We will show how to create this model. In the subsequent tutorial, we will show how to enter observations (evidence), how to perform inference, and how to retrieve the utilities calculated for the Financial gain node.

The programs starts by reading the file, just like Tutorial 2 and Tutorial 3. We convert the identfier of the node Success to node handle, which we will use later to create an arc between Success and Gain. Two new nodes will be created by calling a createNode helper function, which is slightly modified version of the createCptNode from Tutorial 1. The difference is that we now want to create different types of nodes. Therefore, createNode has one additional input parameter, an integer which specifies the node type. Another difference is that createNode needs to be able to add utility nodes, which do not have outcomes. The function checks for the value of its outcomes input parameter and if it is null, the outcome initialization is skipped.

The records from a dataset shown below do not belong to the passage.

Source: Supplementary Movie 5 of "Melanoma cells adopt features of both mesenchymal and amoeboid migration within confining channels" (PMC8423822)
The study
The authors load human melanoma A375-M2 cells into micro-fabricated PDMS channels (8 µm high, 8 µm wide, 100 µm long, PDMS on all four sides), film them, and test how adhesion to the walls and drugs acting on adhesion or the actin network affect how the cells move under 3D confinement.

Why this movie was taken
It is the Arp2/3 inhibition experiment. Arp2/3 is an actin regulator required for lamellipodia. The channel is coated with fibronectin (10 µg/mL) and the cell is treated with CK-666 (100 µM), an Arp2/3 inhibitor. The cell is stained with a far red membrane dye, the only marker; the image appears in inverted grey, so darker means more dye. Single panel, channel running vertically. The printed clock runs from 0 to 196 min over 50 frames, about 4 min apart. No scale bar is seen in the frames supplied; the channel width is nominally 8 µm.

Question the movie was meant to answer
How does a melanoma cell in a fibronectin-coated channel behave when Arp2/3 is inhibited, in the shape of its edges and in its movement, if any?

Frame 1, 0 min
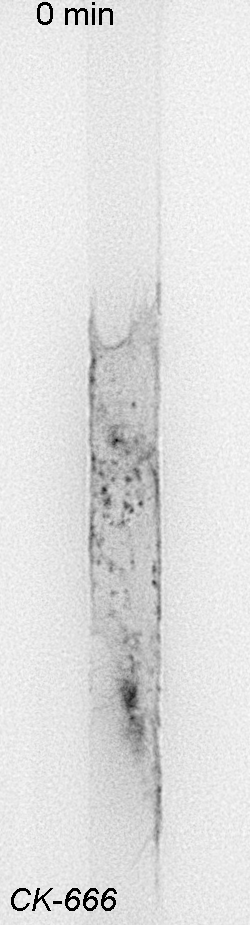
An A375-M2 melanoma cell is stretched along a fibronectin-coated channel that confines it on all four sides. Integrins can grip the fibronectin, linking the walls to actin inside the cell. In adherent migration, Arp2/3 normally nucleates branched actin that pushes out a broad lamellipodium, while myosin II contraction pulls the rear along. CK-666 blocks that branching but should leave formin-built linear actin, contractility and integrin adhesion largely available, so the experiment asks what edges and movement remain without lamellipodia.

The cell already looks well attached: its body spans the channel and, taking the width as 8 µm, extends roughly 60 µm or more. Its upper edge is a concave arc hung between thin points that run forward along both walls, as expected if wall adhesions hold the corners while tension draws the unsupported membrane inward; neither a broad convex sheet nor a bleb is visible. The opposite end tapers along one wall into fine strands, probably retraction fibres or thin protrusions. Membrane-dye puncta in the cell body are probably endocytic vesicles, and a denser cluster near the tapered end may be gathered or folded membrane. Ahead of the concave edge the channel is clear except for a faint thread that continues about 10–14 µm beyond the corner along the tail-side wall, perhaps a filopodium-like process or membrane left on the wall. One frame cannot show which end leads, or whether the cell moves.

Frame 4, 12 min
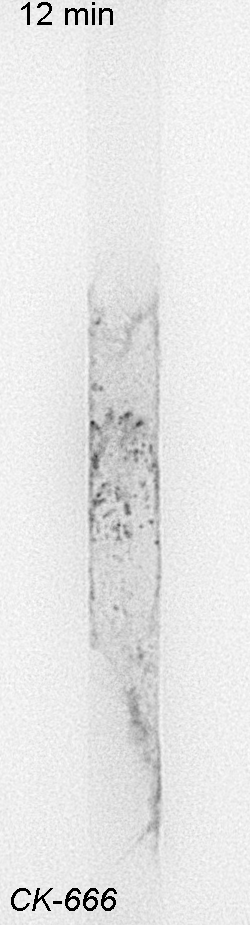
The cell starts to fill the gap at its upper end while the rest stays anchored, so this is a change of edge shape more than migration. The deep concave arc softens by 4 min, then breaks into folds and strands as a faint membrane layer spreads between the wall-attached corners. By 12 min this layer reaches roughly 4–6 µm beyond the arc's original low point, with only faint strands farther out, and the corners themselves have hardly advanced. Formin-built actin may be pushing between existing adhesions, or line tension may have relaxed; incomplete Arp2/3 block or a different focal plane could also contribute.

The opposite end stays attached along one wall, with no sustained retraction, and fine strands splay from its tip at 12 min. Its dense membrane cluster thins by about half, more than the general dimming of the cell, and draws toward that wall, suggesting that folded membrane is being stretched or redistributed. Puncta reshuffle within the same mid-cell region, consistent with vesicle traffic, without carrying the cell body along.

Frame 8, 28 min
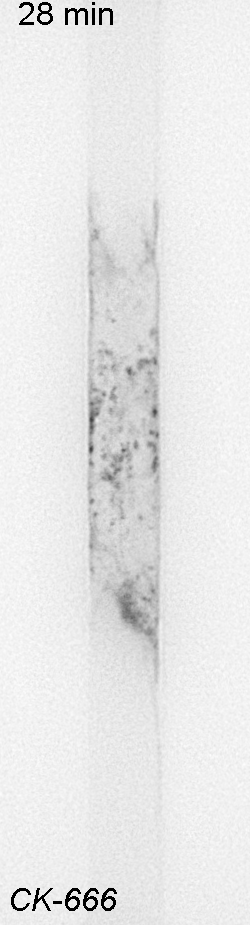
The cell now migrates, with its concave end leading, so lost lamellipodial branching has not stopped adhesive movement. Up to 16 min the tail holds and the wall-attached corners gain only 1–2 µm. The tail begins to slip between 16 and 20 min, drawing up by 4–5 µm, then shortens along its wall by roughly another 14 µm by 28 min, while the corners advance about 8 µm from 20 min. The vesicle-rich body follows, by roughly 7 µm overall, so this is true translocation. Rear adhesions probably gave way under myosin II tension, freeing the body to move forward; the dense membrane compacts at the shrinking rear, consistent with folding of surplus membrane, and a faint thread left along the wall looks like a retraction fibre.

At the front, the pointed corners extend along the fibronectin-coated walls while the middle lags about 8 µm behind. The layer that filled the gap at 12 min was therefore transient. Formin-built actin gripping through integrins could drive the corners, but the dye shows neither actin nor adhesions.

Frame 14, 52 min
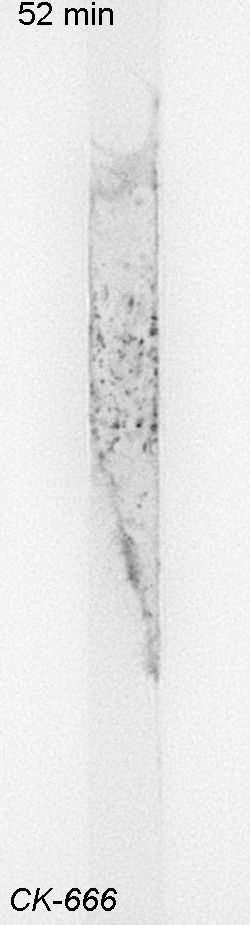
The cell keeps migrating while its tail tip stays anchored, so it is stretching as well as advancing. The leading corner on the tail-side wall gains about 12 µm and the opposite corner about 6 µm, while the tail tip stays within a micron or so of its 28 min position. Vesicle-rich cytoplasm follows the front by roughly 5 µm.

The trailing edge peels forward along the wall opposite the tail by about 12–16 µm, with a marked step after 48 min, leaving a diagonal, nearly straight margin. Dense membrane draws out along it, as expected if contractile tension pulls against the last adhesion.

At the front, folds and faint membrane span the corners from 36 min. The concave edge persists until 48 min, then a membrane sheet fills its base by 52 min and a new arc hangs ahead of it. This suggests repeated corner advance followed by infilling, probably using Arp2/3-independent actin, though residual Arp2/3 activity remains possible.

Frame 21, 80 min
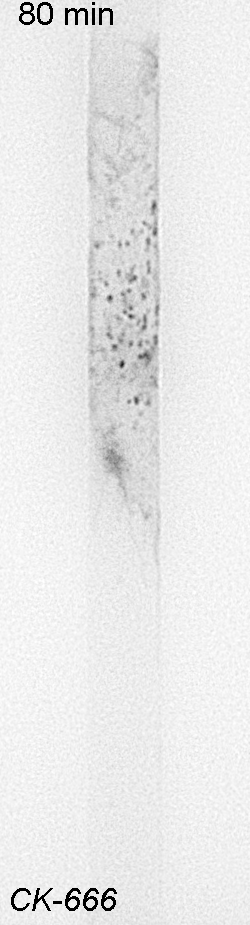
The cell now recoils: its stretched tail lets go and the body shortens from roughly 70 to 55 µm while still migrating. The tail holds until about 60 min, then retracts along its wall by some 14 µm by 72 min and another 4–5 µm by 80 min. Dense membrane moves up and compacts behind it, and a faint thread remains, probably a retraction fibre. Myosin II tension probably outlasted the rear adhesions, as in the earlier release. The vesicle-rich region moves about 10 µm forward, faster than in the stretching phase before it, as expected once the rear stops holding it back.

The front does not simply fill in. By 56–60 min the corner opposite the tail-side wall has slipped back about 6 µm, leaving an oblique edge hung from the tail-side corner, which keeps its hold and gains about 5 µm. The slipped corner then recovers and passes its old position by 72–76 min, trailing folds and strands. Integrin grip probably differs between the walls. No broad convex lamellipodium and no bleb appears, so progress still relies on wall-bound points, though the dye cannot identify their actin.

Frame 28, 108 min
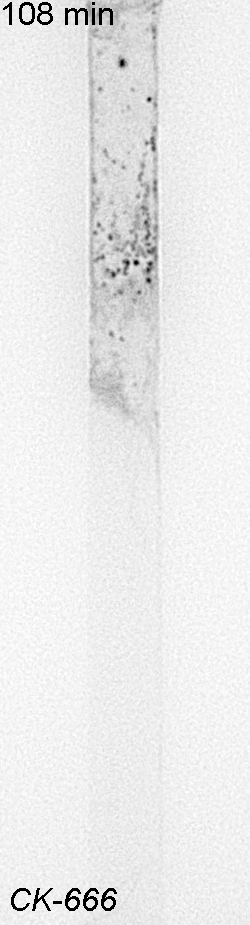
The cell keeps migrating, but its rear now follows almost continuously instead of waiting on a stuck tail. The tail slides forward along its wall by about 12 µm in 28 min, with no hold like the 28–60 min one. The diagonal trailing margin shortens, so its corner near the opposite wall lies only about 3–4 µm ahead of the tail. Rear adhesions are probably turning over faster than before, or bearing less load, under similar myosin II pull. Dense membrane stays at the retreating margin, moving fastest around 96–104 min, and faint threads mark where the cell gripped.

Scattered vesicles gather into a compact mid-cell band by 100–108 min, perhaps by trafficking toward a perinuclear centre. Vesicles are sparse for roughly 10 µm behind the band and also across the width of the cell just ahead of it; the unlabelled nucleus could lie in either zone.

The tail-side leading corner reaches the edge of view by about 88 min and the other a few minutes later. Folds spanning the channel behind them, in place of a clear arc, leave view by about 108 min, so front shape and total cell length can no longer be judged.

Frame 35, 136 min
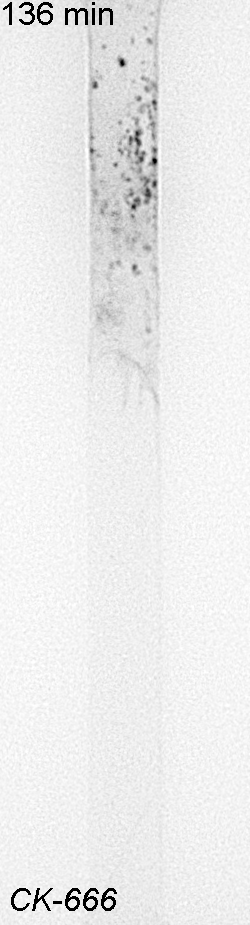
The cell keeps translocating, and its contents now outpace its rear edge. The vesicle-rich region advances about 6–9 µm, while a dark spot farther forward stays put relative to the channel; that spot is probably stuck to a wall. Dense rear membrane also moves forward about 8 µm and fades, but the tail-side end of the rear edge gains only about 2 µm and its other end about 5 µm.

The oblique rear margin becomes nearly transverse by 120 min. From 132 min, a thin arc trails about 4–10 µm behind the dense patch, hung toward the tail-side wall with faint threads behind it, and it barely moves by 136 min. This looks like a thin rear web or retraction fibres on residual adhesions, with myosin II probably pulling the cytoplasm forward.

The vesicle band disperses by 112 min, splits, then collects along the tail-side wall. By 128 min, vesicles border a rounded clear area ahead of them against the opposite wall, which may be the nucleus. The leading edge remains out of view, so its response to CK-666 cannot be judged here.

Far behind, faint thin lines come and go where the channel leaves view, clearest at 132 min, and may be processes of another cell.

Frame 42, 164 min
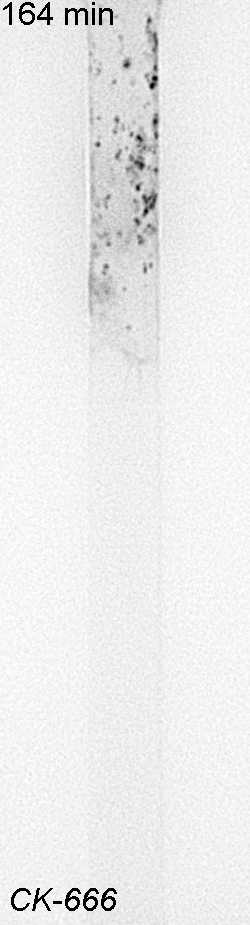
The cell's migration slows almost to a pause, with its rear held and its contents no longer running ahead. The rear arc advances about 4–5 µm at the tail-side wall, some 3 µm of it by 144 min, then creeps; its other end gains only about a micron. Residual adhesions probably resist myosin II pull here, since faint threads still hang behind the arc. Dense membrane creeps forward 2–3 µm overall, with a brief backward shift at 160 min, and gathers against the wall opposite the tail side.

Vesicles keep rearranging without net forward progress: they string out along the tail-side half by 152 min, and some spread rearward by 156–164 min. This looks like intracellular trafficking rather than transport with the cell body. The vesicle-poor area beside the opposite wall persists, supporting its possible identity as the nucleus.

At 144 min a thin, curved process reaches a few microns into the channel from behind, along the tail-side wall, and is gone by 148 min. It probably belongs to another cell probing the channel.

Similar rear holds preceded earlier releases, so this need not mean that CK-666 has stopped the cell. The unseen front could still be advancing and stretching it.

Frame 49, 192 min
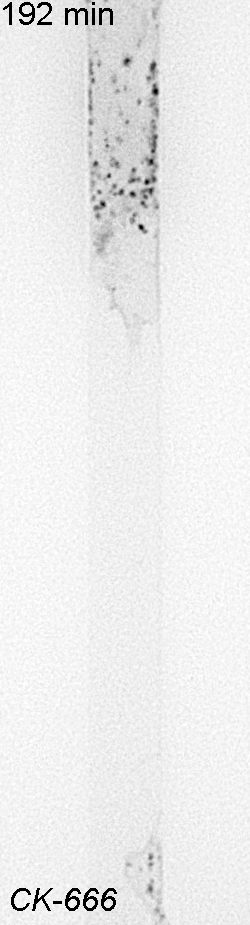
The first cell's rear resumes its advance in two steps, so the rear hold was temporary, but the vesicle-rich body gains only about a micron. The cell behind its vesicles is therefore shortening more than the visible body is travelling. The tail-side wall end gives way between 168 and 172 min, then creeps on, for about 4–5 µm in all. The opposite end peels forward by some 5 µm around 184–188 min, tilting the margin again, and the dense membrane moves up by a similar amount. Adhesions on the two walls probably fail independently under myosin II pull; a cusp and thin threads mark remaining attachments.

Vesicles pack along the tail-side wall by 176 min, then line up behind a large rounded clear area by 184–188 min and loosen into a band by 192 min. That area spans most of the channel and may be the nucleus, with the vesicles behind it.

A second cell enters behind, extending a process along the tail-side wall from 168 min. At 176 min a faint broad sheet spans nearly to the opposite wall, with a concave front between pointed corners; by 180 min it has gone, and the cell narrows and stalls. Its concave edge resembles the first cell's, and it forms no sustained broad lamellipodium, as expected with Arp2/3 blocked.

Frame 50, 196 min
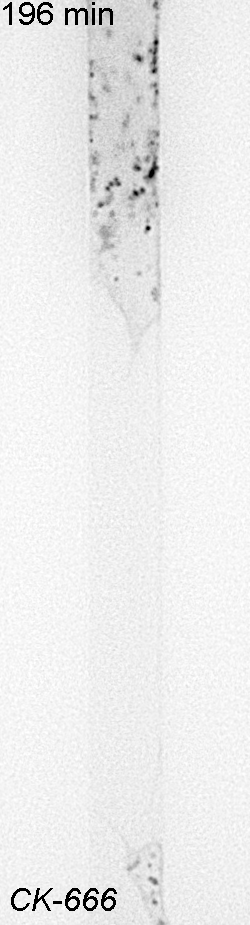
The first cell holds its rear again after the 184–188 min peel, while its membrane pulls taut between the remaining attachments. The ragged margin smooths into arcs that meet at a cusp, which stays in place with a thread trailing behind, as expected if contractile tension loads a residual adhesion.

Vesicles regroup with little net forward movement. Several gather into a dense cluster at the tail-side wall, and others form short chains, probably by trafficking or clustering, though focus could contribute.

The second cell gains no clear ground. Its end stays on the same wall but becomes blunter, with a faint strand reaching toward the opposite wall and no broad lamellipodium.

Overall, the first cell's tail has advanced roughly 55 µm by holding and releasing, and its vesicle-rich body roughly 35–40 µm, nearly all of it by 136 min. The cell therefore migrated under CK-666 with concave, wall-anchored edges, then slowed. Formin-built actin and myosin II are likely drivers, but membrane dye alone cannot test them or confirm complete Arp2/3 block.

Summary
An A375-M2 melanoma cell crawled through a fibronectin-coated channel under CK-666. Adherent migration normally couples actin-driven protrusion and integrin grip at the front to myosin II contraction and adhesion release at the rear. Here the cell began with a concave leading edge hung between wall-attached corners and a tail held along one wall (0 min). Membrane briefly filled the gap (4–12 min), then the tail let go from 16–20 min and the body translocated (to 28 min). The corners advanced while the tail stayed anchored, stretching the cell to about 70 µm by 52–60 min. It then recoiled to about 55 µm by 80 min. The rear followed more smoothly until 108 min, when the front left view. The vesicle-rich body averaged about 0.25–0.3 µm/min to 108 min, kept moving to about 136 min, then gained only about a micron by 196 min, although the rear released again at 168–172 and 184–188 min. In all the body moved roughly 35–40 µm and the initially stretched tail roughly 55 µm. A thin process entered from behind at 144 min, and a second cell followed from 168 min. Integrin grip, formin-built actin and myosin II are probable drivers, but none was labelled.

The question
With Arp2/3 inhibited, the cell migrates, then slows. Its front is concave, with pointed corners running along both walls and no sustained broad, convex lamellipodium (0, 28 min). No blebs appear at either visible end, whereas cells of this line in the companion movies bleb on BSA or under dasatinib, so this looks like adhesion-anchored movement rather than a switch to blebbing. In confined neutrophils, loss of Arp2/3 activity does bring out bleb-based movement [PMC6805013]. The rear tapers or hangs in arcs from residual attachments (0, 164, 196 min) and advances by holding and releasing (28, 108, 164, 196 min). The second cell's concave edge at 176 min is similar. In other work, fibroblasts that lost Arp3 also gained concave edges and filopodia, with little or only moderate loss of random migration speed [PMC7882613].

The movie answers clearly for movement and early front shape, but only partly overall: the front is out of view after about 108 min, so the late slowing could be a real stall or further stretching, and only one cell is followed at length. No matched untreated cell with this dye is available. A companion cell on fibronectin without CK-666 also shows an oblique, pointed, wall-bound edge, with paxillin concentrated at its tip, so such points need not be caused by the drug. The movie cannot show that CK-666 caused these edges, or that Arp2/3 block was complete.

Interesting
First, the two walls let go of the cell at different times, tilting its rear margin (28–80, 168–188 min). Adhesions on each wall may fail independently under contractile load. The timing is clear; the mechanism is a guess. Label paxillin and myosin light chain, or add blebbistatin.

Second, membrane sometimes filled the concave front between the corners (4–12, 52 min), then gave way to a new arc. Spreading Arp3-depleted fibroblasts likewise extend filopodia that serve as tracks for cytoplasm advancing between them [PMC7882613], so the corners may play that part here. Relaxed edge tension or residual Arp2/3 activity could also explain it. I am moderately sure of the infilling, since focus may contribute. Image F-actin and Arp2/3 in three dimensions, with a formin inhibitor and an Arp2/3 knockout.

Third, the second cell entered along the wall where the first cell's tail had been anchored and had left faint threads, after a thin process probed there at 144 min. It may follow deposited membrane or matrix, or simply a wall with more fibronectin. With one pair, chance or the shape of the entrance is likely enough that my confidence is low. Use labelled fibronectin and compare entry into fresh and previously crossed channels.

createNode is called to add two new nodes:

a decision node Investment , with a Network.NodeType.DECISION type identifier

an utility node Gain, with a Network.NodeType.UTILITY type identifier

With new nodes created we connect them to the rest of the model with Network.addArc. The only thing left is the initialization of the parameters for the Gain node (Invest is a decision node and decision nodes have no numeric parameters). Gain has two parents with two outcomes each and size of its definition is 2 x 2 x 1 = 4. The program therefore specifies four numbers for the utilities.

Java:

double[] gainDefinition = new double[] { 

    10000, // Utility(Invest=I, Success=S)   

    -5000, // Utility(Invest=I, Success=F)

    500,   // Utility(Invest=D, Success=S)

    500    // Utility(Invest=D, Success=F)

};

net.setNodeDefinition(g, gainDefinition);

Python:

gain_definition = [

    10000, # Utility(Invest=I, Success=S)

    -5000, # Utility(Invest=I, Success=F)

    500,   # Utility(Invest=D, Success=S)

    500    # Utility(Invest=D, Success=F)

]

net.set_node_definition(g, gain_definition)

C#:

double[] gainDefinition = new double[] 

{

    10000, // Utility(Invest=I, Success=S)   

    -5000, // Utility(Invest=I, Success=F)

    500,   // Utility(Invest=D, Success=S)

    500    // Utility(Invest=D, Success=F)

};

net.SetNodeDefinition(g, gainDefinition);

The influence diagram is now complete, so we can write its contents to the file and exit the function. Tutorial 5 will load the file and perform the inference.